Director: Remo D’Souza
Cast: Varun Dhawan, Shraddha Kapoor, Nora Fatehi, Prabhu Deva
Writer: Tushar Hiranandani, Jagdeep Sidhu
Duration: 2 hours 30 minutes

A dance film is not just about dance. It is about the human condition that dance brings joy to. It is about the issues, whether small or large, that the acrobatics of loose limbs can solve. 

Also Read: What Makes A Bollywood Dance Film: From Disco Dancer To Street Dancer

In Street Dancer 3D, the issue is literally on the streets. The image of the successful South Asian diaspora lures all and sundry to the West, many of whom find themselves lost, unemployed, and worst of all, without hope, homeless and hungry. The men on the streets (all are men, the first flight of migrants) in this movie need saving. 

This story sets up its heroes, all street dancers, (but rich- the irony of the moneyed class using a dance form that bloomed from among the poor, to help the poor, isn’t lost. Some people call it appropriation, some call it heroism) to win a dance competition, ‘The Ground Zero Competition’, where there is “no jury, only fury”, the award for which is enough money to send all of the homeless back home, where they came from. 

The philosophical issue of this is thus: Send the struggling immigrants back home, where there aren’t prospects for growth, instead of creating mechanisms for them to find a job, community, and income security in foreign lands. The heroes here could have done that, the writing would have changed only minutely, but the emotional heft of ‘going back home’ is privileged in this movie, over ‘finding a home’.

This is the central conflict. (Their main competitor for this competition is a mostly white street dance crew and Nora Fatehi who expertly humps the floor) But this only takes full force much later in the second half. Until then there is the jarringly silly and unconvincing India-Pakistan conflict. Inayat (a wily Shraddha Kapoor) is from Pakistan. Sahej (an earnest Varun Dhawan) is from India. Their entourage of dancers too belong to their nationality. This plays out through food-fights as they watch the cricket matches that India and Pakistan play. 
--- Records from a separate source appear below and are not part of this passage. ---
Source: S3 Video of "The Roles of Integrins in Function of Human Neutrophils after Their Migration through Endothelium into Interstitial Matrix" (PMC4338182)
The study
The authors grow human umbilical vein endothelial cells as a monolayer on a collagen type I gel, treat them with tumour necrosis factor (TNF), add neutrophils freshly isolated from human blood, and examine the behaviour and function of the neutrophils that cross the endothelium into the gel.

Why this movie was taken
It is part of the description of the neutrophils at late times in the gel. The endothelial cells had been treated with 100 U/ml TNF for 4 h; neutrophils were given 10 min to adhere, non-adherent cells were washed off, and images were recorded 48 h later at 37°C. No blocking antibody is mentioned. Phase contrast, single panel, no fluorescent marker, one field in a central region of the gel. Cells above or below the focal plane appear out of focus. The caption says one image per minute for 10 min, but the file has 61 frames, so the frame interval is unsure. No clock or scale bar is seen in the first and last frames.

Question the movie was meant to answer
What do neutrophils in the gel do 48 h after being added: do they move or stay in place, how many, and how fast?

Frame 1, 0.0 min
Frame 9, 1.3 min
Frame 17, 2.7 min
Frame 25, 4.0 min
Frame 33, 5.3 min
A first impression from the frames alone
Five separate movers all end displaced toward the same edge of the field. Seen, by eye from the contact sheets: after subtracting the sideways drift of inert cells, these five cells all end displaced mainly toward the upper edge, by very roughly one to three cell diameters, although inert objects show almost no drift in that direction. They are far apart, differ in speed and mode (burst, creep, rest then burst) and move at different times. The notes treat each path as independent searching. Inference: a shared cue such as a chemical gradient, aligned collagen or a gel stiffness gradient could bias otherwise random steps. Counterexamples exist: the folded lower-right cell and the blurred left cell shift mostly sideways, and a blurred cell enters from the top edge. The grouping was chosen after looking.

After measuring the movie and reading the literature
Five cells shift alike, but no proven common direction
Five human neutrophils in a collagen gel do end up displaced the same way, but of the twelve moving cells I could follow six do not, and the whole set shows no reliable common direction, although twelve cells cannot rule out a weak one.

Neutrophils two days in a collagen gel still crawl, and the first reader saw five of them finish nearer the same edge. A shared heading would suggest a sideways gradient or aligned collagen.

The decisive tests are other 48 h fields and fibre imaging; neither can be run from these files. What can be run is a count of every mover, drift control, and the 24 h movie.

The reason for the underwhelming, almost boring run-through of the first two thirds of the film is that none of these scenes ‘finish’. For example, you have two competing dance teams confronting each other and one happens to win but you never feel like they won. You don’t vicariously experience the satisfaction of victory, or the dejection of loss. Sometimes you don’t even know who won. It just plays out listlessly, an excuse to flex those dance muscles.

What didn’t help at all was the sheer onslaught of dance sequences, with no respite, and sometimes, no warning. All of these sequences in the first two-thirds, and I stress, all of them were exhausting to watch beyond the first minute; it is either the frenetic editing that didn’t linger on a move for more than a moment, or the 3D effects which rendered all the moves hazy. 

It was only when Prabhu Deva’s dance was given the security and calm of longer takes that I was able to appreciate dance for what it is, and the sheer poetry of bones. (You don’t know Prabhu Deva’s allegiance in the India-Pakistan schism; he is mysteriously missing from the food-fights, and coaches the Pakistani team by coaxing the Indian team to join hands with them.) 

What didn’t help at all was the sheer onslaught of dance sequences, with no respite, and sometimes, no warning. All of these sequences in the first two-thirds, and I stress, all of them were exhausting to watch beyond the first minute.

This rest, per expectation, is the Remo affair- the dialogues are purposefully expository, the characters can be summed up in one line, and sometimes one expression, and the bread-and-butter coerced confrontations. His capacity to render even the most complex of dance moves into regular currency by showing it in abundance is disappointing.  

But I must note that when the story picks up, I was on-board. When the conflict is finally made clear- who is exactly fighting whom for what- you know which side you have to rally for. (I appreciate the sly posturing- you start the film as an India Versus Pakistan dichotomy, but end it with the Brown Versus White divide. I cannot wait for war mongers enjoying the film to realize that by the end they are cheering for a team with Pakistanis in it.) I cheered the Street Dancer team on as the climactic dance sequence emerged from the mess. At one point, they were dancing bhangra. Bhangra? Street Dance? I’ll take it.

A quick note about the 3D effects. Drop it. The colours desaturate, and the edges are hazy. Beauty (Dhawan’s torso) is equally out of reach, and so is the good time I promised myself at the movies this week.